What you do with all of this
The final step, which I mostly leave for readers to work out for themselves but which is built into the method, is praxis, the insistence that analysis has to connect to action. Marx’s point in the Theses on Feuerbach was that “the philosophers have only interpreted the world, the point is to change it.” Dialectical materialism isn’t an academic exercise. It’s a method for understanding the world well enough to know where to intervene.
This doesn’t mean every analysis has to end with a to-do list. It means that the analysis should clarify what the actual possibilities are, given the material conditions, historical development, contradictions, and systemic forces you’ve identified. What can actually be done? Which actions address the principal contradiction rather than a secondary one? What would need to change before certain possibilities become available?

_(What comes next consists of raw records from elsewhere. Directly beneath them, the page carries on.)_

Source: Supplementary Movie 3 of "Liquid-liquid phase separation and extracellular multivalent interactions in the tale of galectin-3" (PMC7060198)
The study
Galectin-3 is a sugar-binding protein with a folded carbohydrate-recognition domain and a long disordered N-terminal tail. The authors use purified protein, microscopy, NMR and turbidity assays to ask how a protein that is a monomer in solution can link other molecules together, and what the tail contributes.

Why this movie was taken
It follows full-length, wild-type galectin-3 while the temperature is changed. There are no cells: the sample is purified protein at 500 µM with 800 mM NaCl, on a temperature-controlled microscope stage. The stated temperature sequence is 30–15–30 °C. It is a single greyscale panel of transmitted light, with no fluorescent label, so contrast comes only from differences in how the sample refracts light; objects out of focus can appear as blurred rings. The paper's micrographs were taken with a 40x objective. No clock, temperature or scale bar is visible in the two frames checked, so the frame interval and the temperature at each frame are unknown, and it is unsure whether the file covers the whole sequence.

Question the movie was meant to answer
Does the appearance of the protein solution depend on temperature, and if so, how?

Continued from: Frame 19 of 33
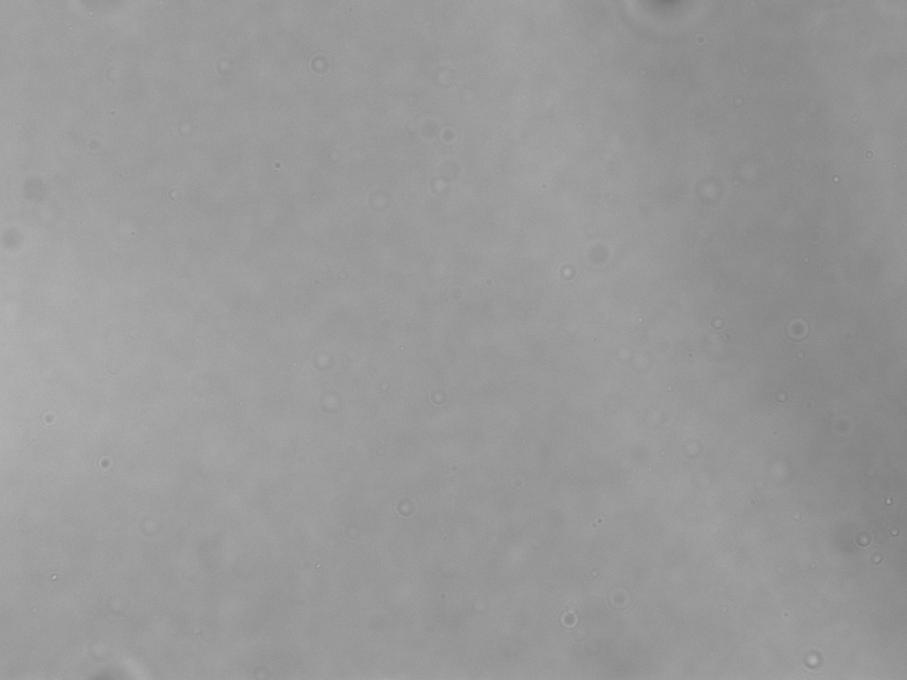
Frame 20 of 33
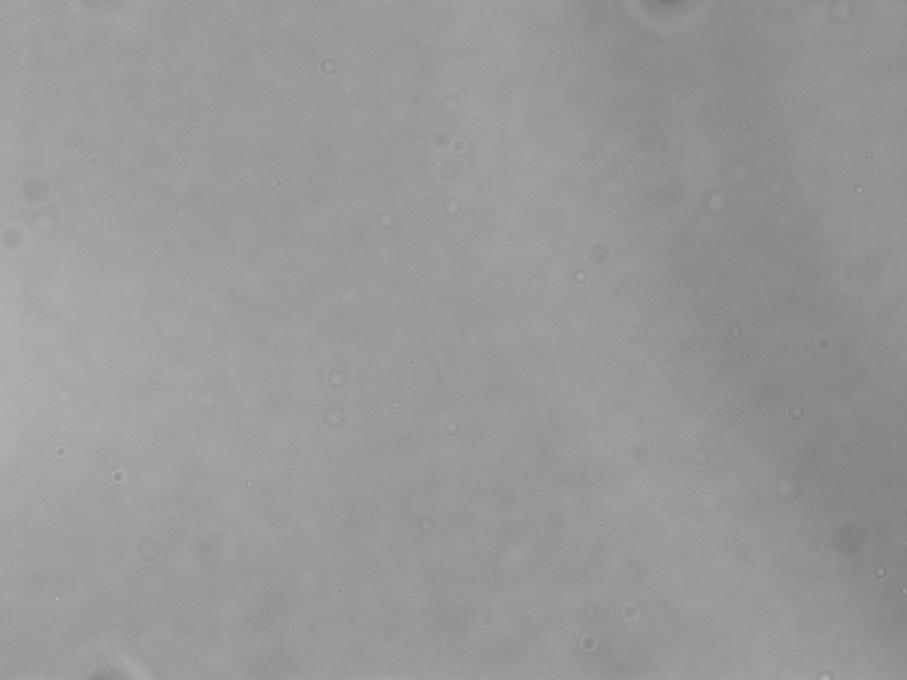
Galectin-3 is in the last stage of redissolving: most of the remaining small specks and faint rings have vanished since frame 19, while many of the broader bodies can still be matched after drifting. The remaining dense phase is therefore probably still losing protein, although the field is already nearly as empty as at frame 1. Little material is left, so the visible change per frame is now small.

The broad droplet that looked crisper on the shaded side now has a paler, narrower ring. This fits my reading that its earlier crispness was a depth effect, and the droplet itself may be shrinking, although defocus could also narrow the ring.

The broad, dark-cored ring still has not moved while its neighbours drift past, and a small ring near the field edge is also fixed. Both are probably optical marks or material on the glass. Some compact, drifting particles persist and could be the non-dissolving ones present at the start.

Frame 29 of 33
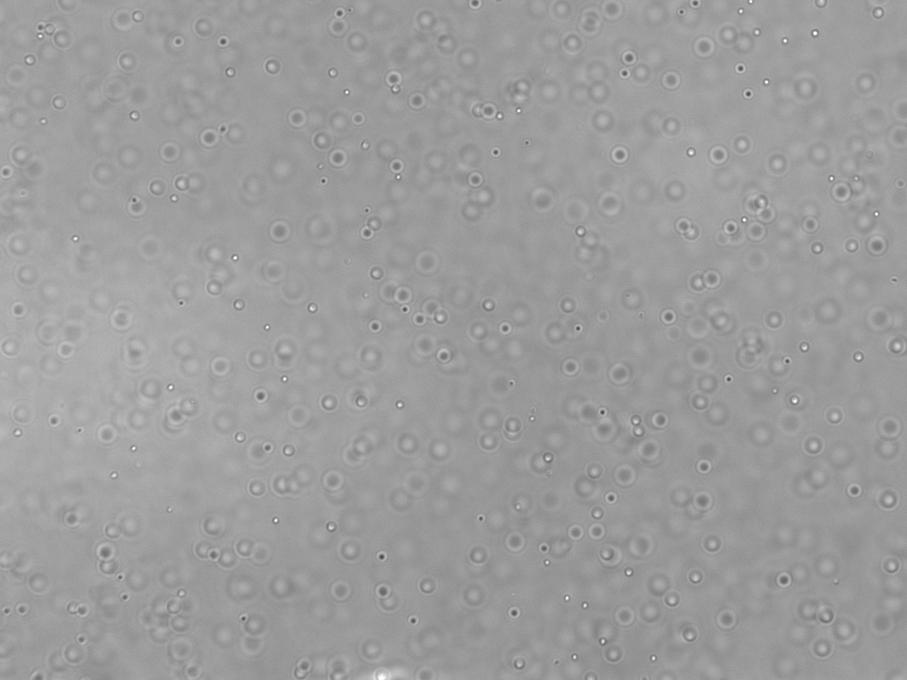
Galectin-3 has demixed again after a clear pause. Through frames 21–25 the protein stays dissolved, with about as few bodies as at frame 1. A slight rise is seen at frame 26; by frame 27 many faint, small bodies are scattered across the field, and by frame 29 they are numerous, round and strongly ringed, at many depths. They far outnumber the few survivors, so most probably nucleated afresh and then grew as the supersaturated solution fed them.

The likely trigger is a second temperature step in the same direction as the first. If warming drives assembly, as in the isolated tail, the droplets, the clear pause and these new droplets fit 30–15–30 °C, with the clear start as a cool state before it. If cooling drives it, this step lies beyond the stated sequence. The first fit is simpler, but no readout confirms it. The droplets are arranged differently from the first round, so this is not repeated footage: the dissolved protein has kept its ability to assemble, which argues further against irreversible aggregation.

The broad, dark-cored ring is still in place at frame 27, supporting an optical mark or material on the glass. Several bodies overlap, but their depths are unclear and I see no clear fusion.

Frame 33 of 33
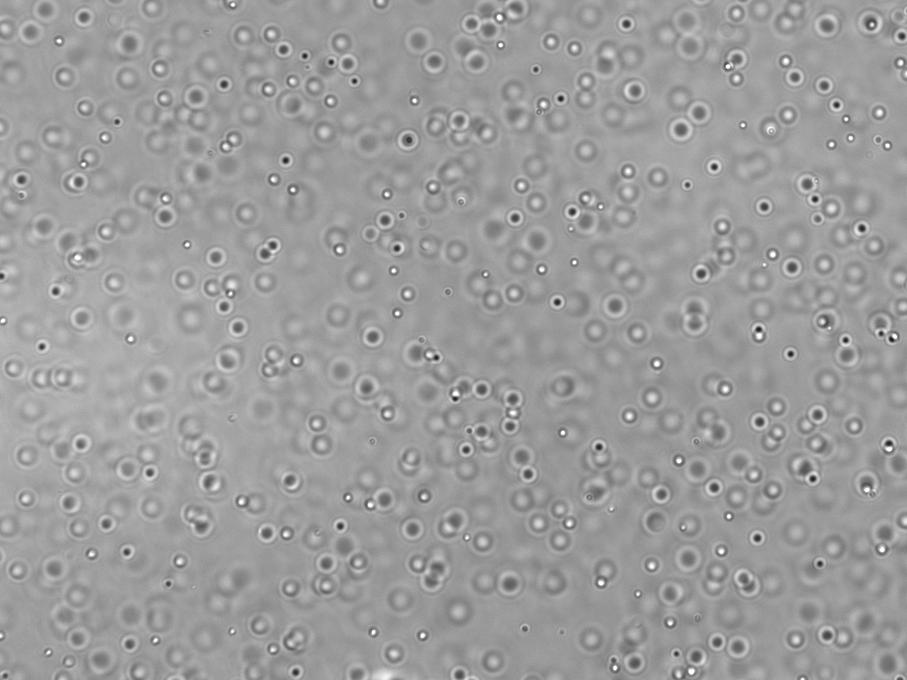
Galectin-3 continues its second round of demixing, and growth outweighs loss to the end of the file. Droplets were already widespread at frame 29. Their cores and rings then strengthen at each step to frame 33, for bright-cored and dark-cored droplets alike, so focus alone is an unlikely cause. The solution is probably still supersaturated and supplying protein to existing droplets; some faint bodies may also be new or newly visible. Each gain is smaller than the one before after frame 31, perhaps as dissolved protein nears saturation, but overall droplet contrast already slightly exceeds the first round's peak, so one cycle has not visibly cost the protein its ability to assemble.

Droplets drift past the fixed bright mark at the field edge, so liquid flow carries them. One overlapping pair changes alignment but keeps two cores, leaving fusion unproven.

The movie shows demixing, redissolving and demixing again. Ending in the demixed state fits a sequence that ends at 30 °C, which, with the isolated tail's behaviour, makes assembly on warming the more likely reading. No frame carries a temperature, so this is an inference. The second round's reversal is not shown, and the tail's role cannot be judged without a tail mutant.

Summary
Galectin-3 binds sugars through a folded domain and carries a long disordered tail. No glycan is listed here, so assembly must come from protein–protein contacts. High salt screens charge repulsion and probably strengthens hydrophobic contacts. With no clock, frame numbers are the only times.

The protein was almost fully dissolved at frames 1–2, with the first extra faint bodies at frame 3. From frame 4 it demixed, as round dense bodies appeared throughout the liquid, multiplied and then gained contrast to a brief peak at frames 10–11, probably by taking up dissolved protein. Fading began at frame 12, was about a quarter by frame 13 and ran across the field until few bodies remained at frames 19–20. The solution stayed clear through frame 25. New bodies were rising at frames 26–27, about 24 frames after the first onset, and by frame 33 their contrast slightly exceeded the first peak.

Slow flow carried the bodies past each other, and I saw no clear fusion. Round outlines and reversibility favour liquid droplets, but do not prove fluidity.

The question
The movie answers this partly. The solution's appearance clearly changes and reverses: clear at frame 1, full of droplets at frames 10 and 11, nearly clear from frame 19 to frame 25, and full again at frame 33. If these changes follow the stage, appearance depends on temperature.

The direction is not recorded, and two readings fit part of 30–15–30 °C. If warming drives demixing, the last three states (droplets, clear, droplets) match the sequence and its 30 °C ending, with the clear start as an earlier cool state. If cooling drives it, the first three states match and the final demixing is an unlisted extra cooling. Warming is more likely: the companion movie's legend says the isolated tail condenses at 35 °C and dissolves at 15 °C, and a charge-depleted tail shows lower-critical-temperature behaviour (PMC11538691). That would point to the hydrophobic effect rather than enthalpy. Full-length protein could still differ. The movie gives no transition temperature and cannot show the tail's role.

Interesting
1. Droplets that seemed attached probably were not. An edge doublet and a mid-field cluster kept separate cores through frame 13, but matching droplets lie apart by frame 14. Overlap at different depths, in liquid moving at different speeds, explains this without slow fusion. Confidence is moderate, because identities are matched across coarse steps. Confocal imaging of labelled protein, optical-tweezer fusion and photobleaching recovery would test fluidity.

2. Dissolution is uneven: several broad bodies outlast most neighbours (frames 17–20). Larger droplets may simply empty later, or some may have matured into a slower-dissolving state. I am fairly sure of the uneven loss, but not of its cause; one broad ring does not count, since it is already present at frame 1. Varying the time spent demixed and measuring true droplet size during dissolution would separate these.

3. The second round is a fresh one, not repeated footage: its droplets are arranged differently from the first. Assembly competence survives a cycle, with no obvious memory of position, although flow would erase positions. Repeated, temperature-logged cycles with filtered and unfiltered protein would test whether residual particles seed droplets and would settle which direction of temperature change drives assembly.

This is where the method is most honest with you, because it will often tell you that the thing you want to do is not yet possible, that the conditions aren’t there, that the contradiction hasn’t sharpened enough, that the class forces needed for transformation haven’t organised. That’s not pessimism. That’s realism about the terrain you’re operating on. And it’s more useful than optimism that ignores the terrain, because it tells you what needs to be built before the change you want becomes achievable.
It also forces you to ask not just ‘what is the solution?’, but ‘what is the solution to implementing this solution?’. It’s great having a solution that feels like it will work, but if there is no real plan for implementing it, or there are real obstacles that haven’t been considered, it very well could fail.
Why bother?
I think the reason dialectical materialism matters, beyond its usefulness as an analytical tool, is that it changes the questions you ask. Instead of “is this fair?”, you ask “who benefits from this arrangement, and what material forces sustain it?” Instead of “why won’t the government fix this?”, you ask “what structural pressures make this outcome more likely than the alternative, regardless of who is in government?” Instead of “what should we believe?”, you ask “what conditions produce these beliefs, and whose interests do they serve?”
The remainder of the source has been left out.